"Cette grève n'est objectivement pas populaire et a été peu suivie" estime Thierry Evens, porte-parole de l'Union des Classes Moyennes. "Je tiens à faire remarquer que les organisations syndicales ne perdent pas d'affiliés en période de grève, que du contraire, nous convainquons les travailleurs" tempère Myriam Delmée pour le SETca.

Ils répondaient aux nombreuses questions des internautes de lalibre.be ce mardi midi. Avant de laisser la parole au SETca, au nom de l'UCM, Thierry Evens est revenu sur le mouvement syndical de ce 30 janvier: "Nous sommes démunis face à ce qu'il faut bien appeler la violence d'une minorité. (...) Nous allons d'ailleurs travailler davantage avec les réseaux sociaux pour que la majorité silencieuse ne le soit plus" explique-t-il. Une image que refuse Myriam Delmée qui rétorque: "Je n'ai pas vu hier de gros bras intimidants mais plutôt des braseros vu la température et quelques barbecues...".

Pour L'UCM, il est injuste d'accabler l'Union Européenne et de la rendre responsable de la crise: "La solution à la plupart de nos problèmes n'est pas moins d'Europe mais plus d'Europe si nous voulons préserver notre modèle social dans une économie mondialisée. (...) Il n'y a pas d'autre choix raisonnable que d'approfondir l'Europe" juge Thierry Evens.

Pourquoi la grève a-t-elle été moins suivie dans le Nord que dans le Sud du pays s'interrogent certains internautes: "L'opinion publique flamande est sans doute mieux conscientisée à la nécessité d'avoir des finances saines, de travailler plus longtemps et de dynamiser le marché du travail" explique l'UCM.

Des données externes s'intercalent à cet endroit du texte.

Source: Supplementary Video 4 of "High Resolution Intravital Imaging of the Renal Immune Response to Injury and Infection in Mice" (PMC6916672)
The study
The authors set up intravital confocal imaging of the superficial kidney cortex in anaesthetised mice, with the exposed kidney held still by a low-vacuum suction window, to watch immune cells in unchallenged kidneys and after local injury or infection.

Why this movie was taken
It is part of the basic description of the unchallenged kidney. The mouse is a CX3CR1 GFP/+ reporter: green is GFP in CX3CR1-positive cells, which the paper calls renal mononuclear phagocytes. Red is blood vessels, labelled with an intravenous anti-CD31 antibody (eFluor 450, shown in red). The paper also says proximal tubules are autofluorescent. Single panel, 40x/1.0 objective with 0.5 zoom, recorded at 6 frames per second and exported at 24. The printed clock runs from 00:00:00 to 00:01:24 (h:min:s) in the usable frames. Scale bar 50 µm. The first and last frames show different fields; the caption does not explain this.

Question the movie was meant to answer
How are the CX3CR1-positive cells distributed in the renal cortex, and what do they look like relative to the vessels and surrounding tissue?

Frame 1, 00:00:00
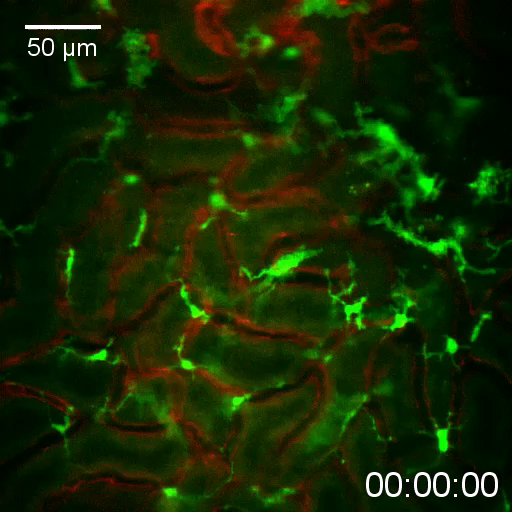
The superficial cortex of an unchallenged kidney packs tubules tightly, leaving only a thin interstitium for peritubular capillaries and resident immune cells. Tubule epithelium reclaims filtered solutes and water, and the capillaries carry them away. Injected anti-CD31 binds endothelium, so vessels appear as paired labelled walls around a dark, blood-filled lumen, curving around faintly autofluorescent tubules, many of them probably proximal.

CX3CR1-GFP marks the mononuclear phagocytes. Macrophages and dendritic cells both express this receptor for fractalkine (CX3CL1), so GFP alone does not separate them; circulating monocytes can carry it too. From other work, these cells sample their surroundings, clear debris and raise the alarm after injury. The movie asks how they are arranged before any insult.

Here they form a dispersed network rather than clusters. Many small bodies, roughly 10 µm across, sit along capillaries or in the corners between tubules and send thin branches along these borders, as expected of interstitial residents. Others are elongated against vessels. Toward one side, larger cells have broad, ruffled or heavily branched arbors where few vessels are in focus; they may lie nearer the capsule, which is a guess. The branched shapes fit resting sentinels, but one frame cannot show whether they are moving.

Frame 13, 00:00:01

De son côté Myriam Delmée explique: " Nous sommes pour la concertation mais avant que les mesures ne soient prises. Une vraie concertation sur tous les sujets, en profondeur et pas des mesurettes cosmétiques pour dire, "allez, on vous donne des cacahuètes, soyez contents"!. Et la représentante de la SETca terminera son échange avec les internautes sur cette phrase: "Ensemble, on est plus fort! ".